– Neha Sen
(Read more through the link: http://blog.lokrang.org/a-call-to-uttarakhand/)
The ‘aanchal’ of the north is the playground of Ganga Maiyya. Those who bathe in the hallowed river are believed to have all their sins washed away and they who breathe their last on her lapping waters get a one way ticket to everyone’s favourite afterlife destination- heaven. Perhaps you have been to Haridwar, the place where thousands of devout Hindu religious families go about thrice a year to pay homage to the personified goddess. Here mouldable nine year old minds may experience some permanent trauma by the resident monkeys who may snatch ice creams out of their hands (a situation NOT akin to mine). Innumerable poems have been written about the splendour of the mighty Ganges as it flows through Haridwar. My grandmother had an unfulfilled dream- to cleanse the skin of her hands and her soul in the waters of Haridwar. The simply written poem ‘Haridwar’ reflects this sentiment.
When I was innocent
of the scheme of life
(if at all life then had a scheme)
it used to puzzle me
to see you sobbing, mother
your long face and eyes
full of unnamed sadnesses.
For didn’t you yourself say
that life was good
and there was much
to be grateful for?
So I never understood
your vehemently voiced
longing, every yet again
for Haridwar.
Haridwar.
As I grew up
it became our private joke:
You said you’d leave for Haridwar
after I left home for hostel.
You said you’d live in Haridwar
after I got a job.
And surely when I got married
in Haridwar you would dwell.
But you never went.
Haridwar
was the first real confession
my mother-in-law made to me
when I stepped into her home,
one woman to another.
She said, soon, she would go
to Haridwar.
It seemed then like déjà vu,
a joke gone sour.
After her daughters
were settled, perhaps.
After the grandchildren
had grown, perhaps.
After this year,
maybe after the next
she would certainly head
for Haridwar.
But she never went.
-Manjul Bajaj
(Read the entire poem through the link: http://creative.sulekha.com/haridwar_79254_blog)

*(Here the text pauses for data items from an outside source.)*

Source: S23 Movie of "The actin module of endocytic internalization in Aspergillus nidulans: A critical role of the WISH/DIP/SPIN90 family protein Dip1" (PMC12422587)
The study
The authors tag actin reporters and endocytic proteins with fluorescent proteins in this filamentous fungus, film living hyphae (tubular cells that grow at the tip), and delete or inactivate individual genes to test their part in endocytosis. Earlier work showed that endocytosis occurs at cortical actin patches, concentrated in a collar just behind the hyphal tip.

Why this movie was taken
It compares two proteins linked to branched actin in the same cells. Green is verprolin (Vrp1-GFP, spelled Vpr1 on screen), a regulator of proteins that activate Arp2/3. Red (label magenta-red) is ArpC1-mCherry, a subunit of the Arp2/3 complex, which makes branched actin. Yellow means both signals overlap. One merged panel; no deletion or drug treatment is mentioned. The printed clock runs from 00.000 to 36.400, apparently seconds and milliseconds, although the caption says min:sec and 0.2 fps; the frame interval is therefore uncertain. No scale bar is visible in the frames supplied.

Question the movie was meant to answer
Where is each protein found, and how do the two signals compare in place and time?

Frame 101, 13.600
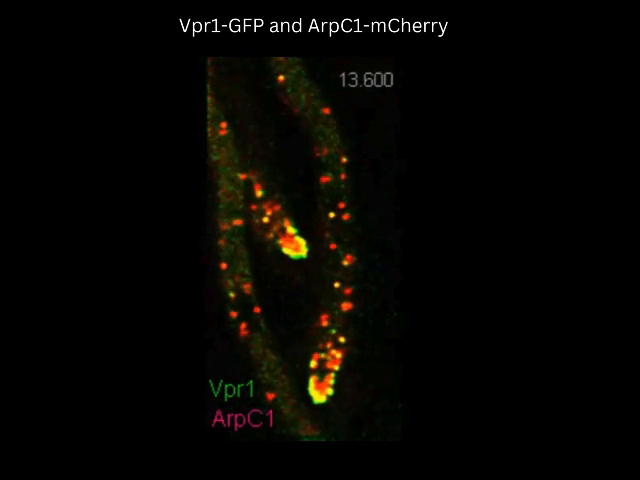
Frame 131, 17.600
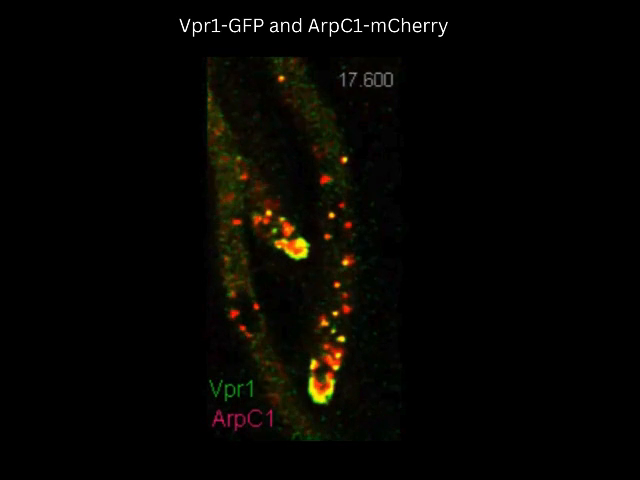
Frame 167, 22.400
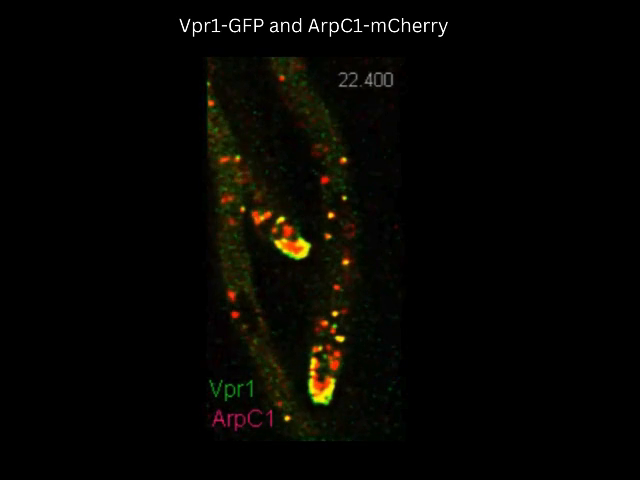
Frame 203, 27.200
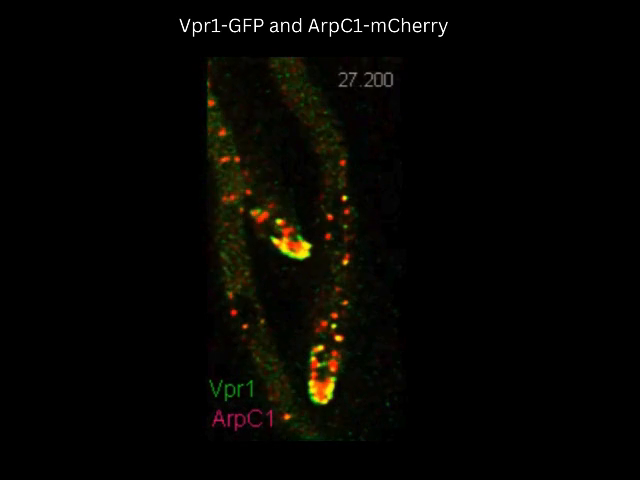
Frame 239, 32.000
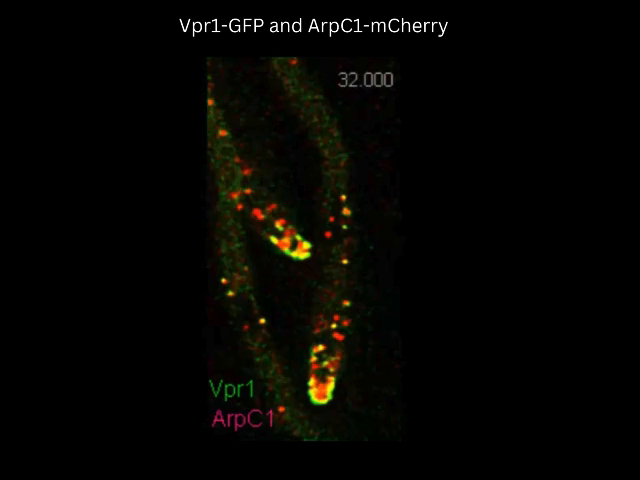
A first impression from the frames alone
One long-lived Vrp1/ArpC1 site has ArpC1-only partners appear beside it repeatedly, on the same side. Seen: from about 13.600 a compact two-protein spot has an ArpC1-rich, Vrp1-poor partner on its side facing away from the tip. The partner separates and dims by about 20.800, and ArpC1 is close beside the spot again at 21.600. After a period in which the spot is mostly alone, an ArpC1 partner is present at 27.200, stands clear at 28.800, and ArpC1 again touches the spot at 30.000-31.200 before going. The two-protein spot stays almost in place and becomes mostly ArpC1 only by about 36.400. Established: the ordinary sequence in these notes is one Vrp1 loss per patch, after which ArpC1 moves. Inference: this may be a reusable hotspot where Vrp1 stays at the cortical base while successive actin-coated structures leave. That would explain the longest Vrp1 dwell (about 20 clock units). The earlier note read the 27.200 pair as two sites of different ages; repeated pairing on the same side makes this worth retesting. Two closely spaced independent sites, or one patch of fluctuating brightness, remain possible.

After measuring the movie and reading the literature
Long-lived endocytic spot beside a neighbouring actin patch
One endocytic spot in a fungal hypha held its actin-regulator protein about twice as long as usual while Arp2/3-only signal came and went beside it, but at most one of these neighbours could have come from the spot, so repeated launching from one site is not shown.

The decisive tests (raw intensities, a z-series, a coat or cargo marker) cannot be run on this file, so the parentage of the neighbours is untested. What follows concerns one site.

Endocytic patches in this fungus normally carry Vrp1 for about 8 s, lose it, and only then move as ArpC1-coated remains. The first reader saw a spot keep Vrp1 while ArpC1-only neighbours appeared beside it, and proposed a reusable site.

The images are as described. The movie contains 92 distinct time points 0.4 s apart. The spot holds Vrp1 for 19.6 s, the longest of 58 events; the median of 30 uncensored events is 9.4 s. Its position barely shifts, and ArpC1 persists to the end. One ArpC1-only partner is present early; another stands clear at 27.6-29.6 s, returns to touch the spot at 30-31.2 s and vanishes. Both lie away from the tip.

Repeated launching is not supported. Partner 1 is bright by 10 s, whereas the spot rises steeply only at 12.4-14 s, leaving at most one possible departure. In that one, ArpC1 at the spot does not rise beforehand. Diffuse ArpC1 lies on the same side through most of 8.4-31.2 s, so part of the recurrence may be one signal sharpening and blurring. Two or more episodes occur at 36-37% of comparable positions, and long-lived sites have hardly more partners than short-lived ones.

Several measurements point the other way. A weak Vrp1 glow exists at the spot when partner 1 appears. Neither partner shows a Vrp1 phase of its own. The haze almost disappears at 24.4-25.2 s. Partner 2 sharpens in contact with the spot, whose ArpC1 falls 13% as it separates. Three same-sided episodes occur at only 3% of positions, though that test was chosen afterwards.

My reading (inference, about 70%) is a slow or stalled patch beside one or two independent late-stage patches; partner 2's 4-5 s life, wandering and lack of Vrp1 fit the ordinary motile phase. Two overlapping rounds could also explain the long dwell. In S22, 3 of 71 ArpC1 events last at least 20 s, one plainly stationary for at least 32 s, without clear repeated departures by eye.

Fig 12 plots Vrp1 dwells only near 7-10 s. Consecutive pits at one location are known as mammalian clathrin hot spots, and Vrp1 near 20 s is normal in budding yeast. What remains new is one long-dwell site and one neighbour of unknown origin.

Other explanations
1. Reused cortical base (first reader): Vrp1 stays while actin-coated structures leave. For: partner 2 separates from contact, with a 13% ArpC1 drop at the site; three same-sided episodes. Against: partner 1 was bright before the site's main rise, leaving at most one possible departure; no ArpC1 rise before it. About 8% for repeated departures.
2. Two successive, overlapping rounds at one sub-resolution site: 19.6 s is about 2.4 published Vrp1 dwells, and Vrp1 dips at 23.6 s. Against: no clear trough, centroid fixed. About 15%; can coexist with separate neighbours.
3. One patch of fluctuating brightness, or compression: two resolved red peaks 8-9 px apart over several distinct images exclude this for partner 2. The short Vrp1 dip at 30.4 s may be chroma bleed from the touching red partner (inference). About 5%.

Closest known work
Nearest: PMC12422587 (source; passages opened): same Vrp1-then-motile-ArpC1 order; differs in reporting Vrp1 dwells near 8 s and no site reuse. What is left as new is only one wild-type-like site with a 19.6 s Vrp1 dwell, plus partner 2 of unknown parentage.
PMC2731173 (passages opened): mammalian clathrin 'hot spots', canonical pits forming consecutively at one location, each resolved by an uncoating burst, and longer-lived plaques. This is the same idea as the reuse claim; it also illustrates an independent pit briefly overlapping a plaque, the confound here.
PMC10011730 (passages opened): budding-yeast wild-type Vrp1 averages about 20 s, prolonged in abp1(SH3 deletion). Similar dwell, different species, no repeated departures in the passages read.
PMC5559269 (passages opened): yeast sla1/pan1 mutants have stable non-motile sites and actin comet tails; mutant, not wild type.
PMC5880334, PMC3365027, PMC6908435: search hits, not opened.

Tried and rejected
Nearest-neighbour track durations were inflated by on-screen text and noise linking; replaced by half-maximum dwell at fixed positions, which can still merge crowded neighbours. Two nulls, focal window and random windows, gave similar results. Long-dwell sites as a group hardly differ from short ones (21% v 18% of time with a partner; 4.8 v 4.2 episodes per 100 s). Mass balance between site and partner was rejected because display values are compressed and nearly saturated early on. S22 automated dwell (median 7.2 s) is below the published 14 s because fixed-position tracking loses motile patches, so it only shows that long static patches exist. Could not be run: raw intensities, z-series, coat or cargo marker.

More often than not, the Ganga can be found in her tranquil state of mind, but when the tempers begin to run high, she’ll flood and slay everything in her path. The 2013 floods in the very home of the goddess left indelible scratches which are visible till date on the mountain’s rocky crown. Like the myth I gave a verbatim of earlier, they say that death in the arms of Ganga Ma will take you to heaven. On the ironic, perhaps brighter side of things, the tumultuous river waves sent 5200 people there that cataclysmic day.
The poignant, iconic verse, ‘Beh Gaye‘ written by Amitabh Bachchan (God of Bollywood himself. If you couldn’t tell, I’m a Big B Jabra fan) and Prasoon Joshi in the aftermath of the flash flood became closely associated with the disaster. Given here is the English translation of this heart rending composition.
That house was swept away,
The pictures kept in the house were swept too,
The faces, smiling in the pictures, were swept away,
families flowed away, hundreds, thousands..
That prayer was swept away,
the heads bowed down in reverence were swept away,
It was heard, that when a mother’s child flowed,
she jumped into the river, seeing her..
lullabies were swept,
squeals of childrens were swept..
fathers were swept away, hundreds, thousands..
Millions of India’s tears flowed away
The tears are in millions,
but we are in millions too..
Come, let’s care for them..
Be a friend, a child to someone..
Be a mother, a father,
Be famile to someone..
Let’s rise a sun, rise a hope..
Come, let’s make a morning for someone..
(Follow the link to read the original Hindi version of ‘Beh Gaye’: http://www.bollymeaning.com/2013/08/beh-gaye-poem-for-uttarakhand-relief.html
Follow this link to watch the video of ‘Beh Gaye’: https://www.youtube.com/watch?v=d7GFace_5Gk)
Despite all the fireballs Hades threw, Uttarakhand emerged blooming and bright as ever. Aphrodite still hails her mountains; Devi Ma presides there, unruffled; pilgrims troupe to the temple over roads that had once been engulfed for breakfast by the river waters. The stitches in the patchwork of the land of mountains may have loosened but the tailor, time, strengthened them. The mortal man is craven in the head of nature. After all, “What are men to rocks and mountains?”; and in the case of Dev Bhoomi, the Gods!